KOTAMOBAGU — Wali Kota Kotamobagu, Weny Gaib, menghadiri entry meeting pemeriksaan interim atas Laporan Keuangan Pemerintah Kota (Pemkot) Kotamobagu Tahun Anggaran 2025, yang digelar di Aula Rumah Dinas Wali Kota, Senin (9/2/2026).
Kegiatan tersebut menandai tahapan awal pemeriksaan oleh Badan Pemeriksa Keuangan Republik Indonesia (BPK RI) dalam rangka menilai kepatuhan, efektivitas, serta akuntabilitas pengelolaan keuangan daerah di lingkungan Pemkot Kotamobagu.

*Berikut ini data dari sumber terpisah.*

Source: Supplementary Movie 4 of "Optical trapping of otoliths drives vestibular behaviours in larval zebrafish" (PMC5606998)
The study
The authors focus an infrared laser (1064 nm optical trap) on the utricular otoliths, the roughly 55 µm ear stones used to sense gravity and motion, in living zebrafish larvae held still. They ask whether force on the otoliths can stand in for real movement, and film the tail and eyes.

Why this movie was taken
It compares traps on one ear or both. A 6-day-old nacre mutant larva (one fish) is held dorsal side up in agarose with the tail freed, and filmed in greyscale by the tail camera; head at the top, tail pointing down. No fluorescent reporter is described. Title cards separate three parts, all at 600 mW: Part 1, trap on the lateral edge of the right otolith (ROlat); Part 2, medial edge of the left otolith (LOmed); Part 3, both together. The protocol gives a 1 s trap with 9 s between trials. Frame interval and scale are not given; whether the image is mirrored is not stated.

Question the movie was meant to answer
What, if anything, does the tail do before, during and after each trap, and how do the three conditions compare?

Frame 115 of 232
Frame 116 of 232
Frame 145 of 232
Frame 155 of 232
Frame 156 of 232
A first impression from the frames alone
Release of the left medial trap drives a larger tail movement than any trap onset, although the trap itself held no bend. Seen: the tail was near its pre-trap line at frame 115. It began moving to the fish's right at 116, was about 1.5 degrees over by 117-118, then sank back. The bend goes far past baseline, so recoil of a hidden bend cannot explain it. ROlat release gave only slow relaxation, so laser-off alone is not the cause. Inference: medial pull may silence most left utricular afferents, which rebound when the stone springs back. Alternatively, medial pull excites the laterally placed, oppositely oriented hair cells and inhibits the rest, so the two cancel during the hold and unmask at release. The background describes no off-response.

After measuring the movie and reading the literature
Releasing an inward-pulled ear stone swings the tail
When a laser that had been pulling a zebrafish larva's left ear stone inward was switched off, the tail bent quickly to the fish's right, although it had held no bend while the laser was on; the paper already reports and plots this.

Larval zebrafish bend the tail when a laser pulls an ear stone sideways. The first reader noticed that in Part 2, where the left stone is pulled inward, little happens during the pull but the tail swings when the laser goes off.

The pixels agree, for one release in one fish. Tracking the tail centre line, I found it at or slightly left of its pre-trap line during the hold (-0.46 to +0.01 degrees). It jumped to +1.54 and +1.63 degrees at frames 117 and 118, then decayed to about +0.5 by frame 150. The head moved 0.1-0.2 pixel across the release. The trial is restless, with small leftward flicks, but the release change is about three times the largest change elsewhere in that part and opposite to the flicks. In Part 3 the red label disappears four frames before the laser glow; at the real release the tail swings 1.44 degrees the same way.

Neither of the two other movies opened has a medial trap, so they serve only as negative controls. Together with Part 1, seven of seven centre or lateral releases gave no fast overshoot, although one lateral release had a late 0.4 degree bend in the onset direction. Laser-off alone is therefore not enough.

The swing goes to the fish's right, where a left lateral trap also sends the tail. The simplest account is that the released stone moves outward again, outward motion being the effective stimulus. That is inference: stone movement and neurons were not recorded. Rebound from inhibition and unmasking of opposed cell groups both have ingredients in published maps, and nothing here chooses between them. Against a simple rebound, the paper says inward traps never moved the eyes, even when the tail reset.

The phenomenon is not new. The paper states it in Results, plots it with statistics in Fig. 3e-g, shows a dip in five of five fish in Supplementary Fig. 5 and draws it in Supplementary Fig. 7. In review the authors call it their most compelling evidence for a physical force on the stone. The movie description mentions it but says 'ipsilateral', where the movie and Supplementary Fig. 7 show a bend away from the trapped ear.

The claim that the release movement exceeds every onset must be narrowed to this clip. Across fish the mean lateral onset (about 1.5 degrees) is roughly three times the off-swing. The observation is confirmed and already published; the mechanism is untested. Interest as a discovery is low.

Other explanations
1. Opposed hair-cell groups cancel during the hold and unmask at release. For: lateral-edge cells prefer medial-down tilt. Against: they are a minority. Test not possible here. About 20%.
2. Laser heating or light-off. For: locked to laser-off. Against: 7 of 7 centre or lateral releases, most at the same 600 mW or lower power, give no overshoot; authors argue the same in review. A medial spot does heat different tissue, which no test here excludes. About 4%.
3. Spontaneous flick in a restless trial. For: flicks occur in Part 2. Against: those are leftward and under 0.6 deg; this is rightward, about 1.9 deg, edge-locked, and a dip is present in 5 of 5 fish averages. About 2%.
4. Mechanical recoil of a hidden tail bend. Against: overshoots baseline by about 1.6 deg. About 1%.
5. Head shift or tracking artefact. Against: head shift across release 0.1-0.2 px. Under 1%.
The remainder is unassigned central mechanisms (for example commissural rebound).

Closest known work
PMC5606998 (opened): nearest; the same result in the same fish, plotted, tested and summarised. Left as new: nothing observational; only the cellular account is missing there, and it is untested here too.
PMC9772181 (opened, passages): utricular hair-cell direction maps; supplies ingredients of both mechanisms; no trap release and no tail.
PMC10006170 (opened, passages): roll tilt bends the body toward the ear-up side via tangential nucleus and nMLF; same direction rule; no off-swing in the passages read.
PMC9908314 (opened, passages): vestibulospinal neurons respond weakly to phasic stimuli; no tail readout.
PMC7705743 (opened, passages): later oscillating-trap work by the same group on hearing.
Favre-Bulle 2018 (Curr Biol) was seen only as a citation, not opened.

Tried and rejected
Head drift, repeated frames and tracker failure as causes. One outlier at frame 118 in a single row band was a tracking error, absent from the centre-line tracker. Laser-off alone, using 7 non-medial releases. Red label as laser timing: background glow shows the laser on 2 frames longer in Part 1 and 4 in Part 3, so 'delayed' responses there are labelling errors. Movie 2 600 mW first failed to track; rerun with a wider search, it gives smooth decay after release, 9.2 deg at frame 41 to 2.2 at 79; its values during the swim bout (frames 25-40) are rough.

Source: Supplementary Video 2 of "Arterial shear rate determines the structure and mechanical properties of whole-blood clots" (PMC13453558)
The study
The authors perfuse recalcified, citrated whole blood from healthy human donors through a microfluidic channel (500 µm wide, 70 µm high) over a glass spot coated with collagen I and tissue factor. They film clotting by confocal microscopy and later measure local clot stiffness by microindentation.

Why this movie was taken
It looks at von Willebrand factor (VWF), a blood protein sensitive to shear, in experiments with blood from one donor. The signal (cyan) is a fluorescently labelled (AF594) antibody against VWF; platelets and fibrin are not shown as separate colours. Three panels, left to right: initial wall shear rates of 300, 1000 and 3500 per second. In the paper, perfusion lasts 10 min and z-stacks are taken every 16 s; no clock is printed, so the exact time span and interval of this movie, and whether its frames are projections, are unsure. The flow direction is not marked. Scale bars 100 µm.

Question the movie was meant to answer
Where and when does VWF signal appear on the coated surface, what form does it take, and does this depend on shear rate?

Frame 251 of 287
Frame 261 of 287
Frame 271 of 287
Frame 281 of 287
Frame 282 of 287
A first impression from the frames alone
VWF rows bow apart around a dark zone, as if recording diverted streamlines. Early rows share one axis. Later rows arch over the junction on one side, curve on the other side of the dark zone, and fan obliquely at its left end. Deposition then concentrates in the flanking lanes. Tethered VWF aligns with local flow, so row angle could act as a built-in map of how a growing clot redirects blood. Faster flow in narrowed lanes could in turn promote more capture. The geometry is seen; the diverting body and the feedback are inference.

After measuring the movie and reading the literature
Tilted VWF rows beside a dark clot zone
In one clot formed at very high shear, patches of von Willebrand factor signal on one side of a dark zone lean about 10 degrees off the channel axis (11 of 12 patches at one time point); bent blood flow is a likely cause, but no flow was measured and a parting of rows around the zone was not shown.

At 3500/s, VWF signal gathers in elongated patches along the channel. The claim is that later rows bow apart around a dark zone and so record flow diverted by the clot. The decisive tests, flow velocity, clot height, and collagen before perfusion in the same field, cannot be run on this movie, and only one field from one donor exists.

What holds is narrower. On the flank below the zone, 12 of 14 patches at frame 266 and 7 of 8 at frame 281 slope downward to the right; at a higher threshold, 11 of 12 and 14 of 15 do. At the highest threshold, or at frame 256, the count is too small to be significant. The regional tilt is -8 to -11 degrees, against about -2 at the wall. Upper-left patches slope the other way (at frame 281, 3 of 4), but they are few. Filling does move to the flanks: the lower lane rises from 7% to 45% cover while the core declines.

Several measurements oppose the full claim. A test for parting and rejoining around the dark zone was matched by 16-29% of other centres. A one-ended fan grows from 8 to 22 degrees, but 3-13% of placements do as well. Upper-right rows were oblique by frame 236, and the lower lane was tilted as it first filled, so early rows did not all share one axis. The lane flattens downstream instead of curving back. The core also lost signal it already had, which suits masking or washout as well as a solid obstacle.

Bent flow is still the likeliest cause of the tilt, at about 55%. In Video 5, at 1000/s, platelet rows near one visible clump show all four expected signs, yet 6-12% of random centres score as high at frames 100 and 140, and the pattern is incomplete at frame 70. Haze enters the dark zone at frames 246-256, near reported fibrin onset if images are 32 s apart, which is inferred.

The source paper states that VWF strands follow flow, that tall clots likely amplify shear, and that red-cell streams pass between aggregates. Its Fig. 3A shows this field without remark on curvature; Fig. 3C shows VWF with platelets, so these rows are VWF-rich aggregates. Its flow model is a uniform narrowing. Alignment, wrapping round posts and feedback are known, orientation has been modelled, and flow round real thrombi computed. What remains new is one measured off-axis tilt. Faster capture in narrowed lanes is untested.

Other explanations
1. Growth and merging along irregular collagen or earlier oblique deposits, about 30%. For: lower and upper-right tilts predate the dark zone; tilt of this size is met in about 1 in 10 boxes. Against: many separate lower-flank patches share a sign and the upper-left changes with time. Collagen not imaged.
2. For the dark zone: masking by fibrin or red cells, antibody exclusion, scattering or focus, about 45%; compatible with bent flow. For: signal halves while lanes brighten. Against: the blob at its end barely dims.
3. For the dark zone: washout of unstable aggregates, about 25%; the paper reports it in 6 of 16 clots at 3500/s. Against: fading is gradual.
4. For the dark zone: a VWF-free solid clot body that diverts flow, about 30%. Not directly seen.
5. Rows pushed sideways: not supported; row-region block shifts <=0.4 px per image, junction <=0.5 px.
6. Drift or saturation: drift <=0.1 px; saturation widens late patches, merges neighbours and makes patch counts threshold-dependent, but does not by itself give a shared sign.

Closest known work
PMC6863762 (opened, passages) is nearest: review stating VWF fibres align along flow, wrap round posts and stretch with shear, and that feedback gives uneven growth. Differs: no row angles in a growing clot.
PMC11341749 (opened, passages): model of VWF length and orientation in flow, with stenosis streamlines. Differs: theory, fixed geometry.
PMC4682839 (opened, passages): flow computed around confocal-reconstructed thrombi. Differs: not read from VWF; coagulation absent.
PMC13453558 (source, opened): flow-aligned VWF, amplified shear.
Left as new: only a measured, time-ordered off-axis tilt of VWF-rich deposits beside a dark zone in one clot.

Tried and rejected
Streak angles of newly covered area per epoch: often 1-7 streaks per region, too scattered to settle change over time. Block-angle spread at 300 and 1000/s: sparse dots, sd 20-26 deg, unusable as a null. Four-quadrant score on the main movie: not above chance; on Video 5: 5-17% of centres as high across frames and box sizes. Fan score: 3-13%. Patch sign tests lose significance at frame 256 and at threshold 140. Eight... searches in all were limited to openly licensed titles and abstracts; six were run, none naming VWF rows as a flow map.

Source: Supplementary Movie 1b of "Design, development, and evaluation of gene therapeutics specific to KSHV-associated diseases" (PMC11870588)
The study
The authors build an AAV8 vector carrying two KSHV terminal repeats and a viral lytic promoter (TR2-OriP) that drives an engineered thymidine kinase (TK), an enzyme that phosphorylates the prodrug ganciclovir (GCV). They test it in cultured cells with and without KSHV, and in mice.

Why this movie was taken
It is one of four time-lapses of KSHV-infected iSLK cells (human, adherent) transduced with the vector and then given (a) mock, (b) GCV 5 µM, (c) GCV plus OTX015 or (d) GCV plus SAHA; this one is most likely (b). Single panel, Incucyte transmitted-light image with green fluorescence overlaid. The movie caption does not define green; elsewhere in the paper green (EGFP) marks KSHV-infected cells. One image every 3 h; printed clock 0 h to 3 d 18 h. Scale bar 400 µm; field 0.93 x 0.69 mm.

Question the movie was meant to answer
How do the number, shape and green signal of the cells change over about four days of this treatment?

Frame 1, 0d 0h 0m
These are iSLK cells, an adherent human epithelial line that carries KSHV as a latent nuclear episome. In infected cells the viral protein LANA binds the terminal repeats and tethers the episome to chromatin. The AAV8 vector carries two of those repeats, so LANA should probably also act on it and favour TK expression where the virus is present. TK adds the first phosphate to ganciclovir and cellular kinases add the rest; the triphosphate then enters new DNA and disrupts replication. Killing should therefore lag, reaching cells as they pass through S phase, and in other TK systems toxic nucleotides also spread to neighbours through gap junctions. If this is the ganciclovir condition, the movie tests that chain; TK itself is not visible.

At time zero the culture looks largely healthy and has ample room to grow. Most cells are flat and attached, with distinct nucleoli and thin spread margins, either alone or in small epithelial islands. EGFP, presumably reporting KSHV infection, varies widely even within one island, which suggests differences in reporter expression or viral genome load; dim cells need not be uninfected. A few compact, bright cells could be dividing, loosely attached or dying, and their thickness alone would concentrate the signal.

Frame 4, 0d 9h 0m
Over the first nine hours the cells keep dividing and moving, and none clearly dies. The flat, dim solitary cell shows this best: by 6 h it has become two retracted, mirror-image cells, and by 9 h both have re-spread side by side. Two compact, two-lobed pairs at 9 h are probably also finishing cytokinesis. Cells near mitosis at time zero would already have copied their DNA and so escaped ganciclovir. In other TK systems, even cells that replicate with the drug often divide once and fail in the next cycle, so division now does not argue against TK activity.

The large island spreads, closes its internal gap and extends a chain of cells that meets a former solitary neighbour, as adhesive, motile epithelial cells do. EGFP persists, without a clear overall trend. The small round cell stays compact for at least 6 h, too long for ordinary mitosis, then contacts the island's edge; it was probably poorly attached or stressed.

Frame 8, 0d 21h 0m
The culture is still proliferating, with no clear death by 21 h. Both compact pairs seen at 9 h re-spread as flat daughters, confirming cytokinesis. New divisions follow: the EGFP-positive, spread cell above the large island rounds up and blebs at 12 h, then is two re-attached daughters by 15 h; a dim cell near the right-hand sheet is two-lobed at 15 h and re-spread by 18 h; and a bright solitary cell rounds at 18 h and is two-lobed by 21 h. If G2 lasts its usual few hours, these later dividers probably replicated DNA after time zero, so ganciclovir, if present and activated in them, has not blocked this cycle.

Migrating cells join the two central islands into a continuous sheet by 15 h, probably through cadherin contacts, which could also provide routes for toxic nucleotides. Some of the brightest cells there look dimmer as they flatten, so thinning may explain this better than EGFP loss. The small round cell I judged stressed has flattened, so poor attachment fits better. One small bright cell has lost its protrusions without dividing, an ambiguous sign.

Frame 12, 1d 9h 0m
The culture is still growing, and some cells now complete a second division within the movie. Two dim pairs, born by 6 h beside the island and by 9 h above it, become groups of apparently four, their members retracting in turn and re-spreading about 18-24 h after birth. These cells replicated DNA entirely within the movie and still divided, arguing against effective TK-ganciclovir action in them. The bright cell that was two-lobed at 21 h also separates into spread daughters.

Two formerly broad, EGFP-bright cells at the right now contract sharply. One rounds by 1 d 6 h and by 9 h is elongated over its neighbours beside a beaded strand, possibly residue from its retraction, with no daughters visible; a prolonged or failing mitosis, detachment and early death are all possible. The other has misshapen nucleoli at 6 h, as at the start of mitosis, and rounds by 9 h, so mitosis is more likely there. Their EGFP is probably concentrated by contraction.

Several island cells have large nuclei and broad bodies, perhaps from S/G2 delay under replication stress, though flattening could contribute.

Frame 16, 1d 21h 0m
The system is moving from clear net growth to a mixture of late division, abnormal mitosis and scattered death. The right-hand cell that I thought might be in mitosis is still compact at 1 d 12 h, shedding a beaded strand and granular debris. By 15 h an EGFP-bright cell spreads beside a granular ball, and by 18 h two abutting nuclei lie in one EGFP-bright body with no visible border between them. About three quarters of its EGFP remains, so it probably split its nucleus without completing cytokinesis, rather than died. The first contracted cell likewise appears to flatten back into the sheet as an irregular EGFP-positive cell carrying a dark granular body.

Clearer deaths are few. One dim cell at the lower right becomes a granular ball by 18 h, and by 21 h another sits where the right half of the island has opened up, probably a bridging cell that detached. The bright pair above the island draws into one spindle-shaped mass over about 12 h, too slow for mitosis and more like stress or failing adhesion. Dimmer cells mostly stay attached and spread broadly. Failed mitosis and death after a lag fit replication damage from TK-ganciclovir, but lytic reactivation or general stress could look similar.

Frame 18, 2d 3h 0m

Dalam sambutannya, Weny Gaib menegaskan komitmen pemerintah daerah untuk mendukung penuh proses pemeriksaan serta menjunjung tinggi prinsip transparansi dan tata kelola yang baik. Ia menilai pemeriksaan pendahuluan atas Laporan Keuangan Pemerintah Daerah (LKPD) memiliki arti strategis bagi peningkatan kualitas pengelolaan keuangan.
“Bagi Pemerintah Kota Kotamobagu, pemeriksaan pendahuluan atas LKPD Tahun Anggaran 2025 ini sangat penting dan strategis, karena bertujuan menilai kepatuhan, pengendalian internal, serta kualitas penyajian laporan keuangan, sekaligus memastikan pengelolaan keuangan telah sesuai ketentuan perundang-undangan dan prinsip transparansi serta akuntabilitas,” ujar Wali Kota.
Ia menginstruksikan seluruh perangkat daerah untuk memberikan dukungan maksimal selama proses pemeriksaan berlangsung. Dukungan tersebut mencakup kesiapan dokumen yang lengkap, akurat, dan tepat waktu, serta sikap kooperatif dan terbuka kepada tim auditor.
Wali Kota juga menegaskan agar seluruh pimpinan Organisasi Perangkat Daerah (OPD) dan pengelola keuangan tidak melaksanakan tugas luar selama masa pemeriksaan, kecuali atas sepengetahuan tim auditor BPK RI Perwakilan Sulawesi Utara.
Di akhir sambutannya, Weny Gaib menyampaikan apresiasi dan terima kasih kepada jajaran BPK RI Perwakilan Sulawesi Utara atas pelaksanaan entry meeting tersebut.
“Atas nama pribadi dan Pemerintah Kota Kotamobagu, saya menyampaikan apresiasi dan terima kasih kepada Ketua dan seluruh tim auditor BPK RI Perwakilan Sulawesi Utara yang telah melaksanakan entry meeting hari ini,” tandasnya.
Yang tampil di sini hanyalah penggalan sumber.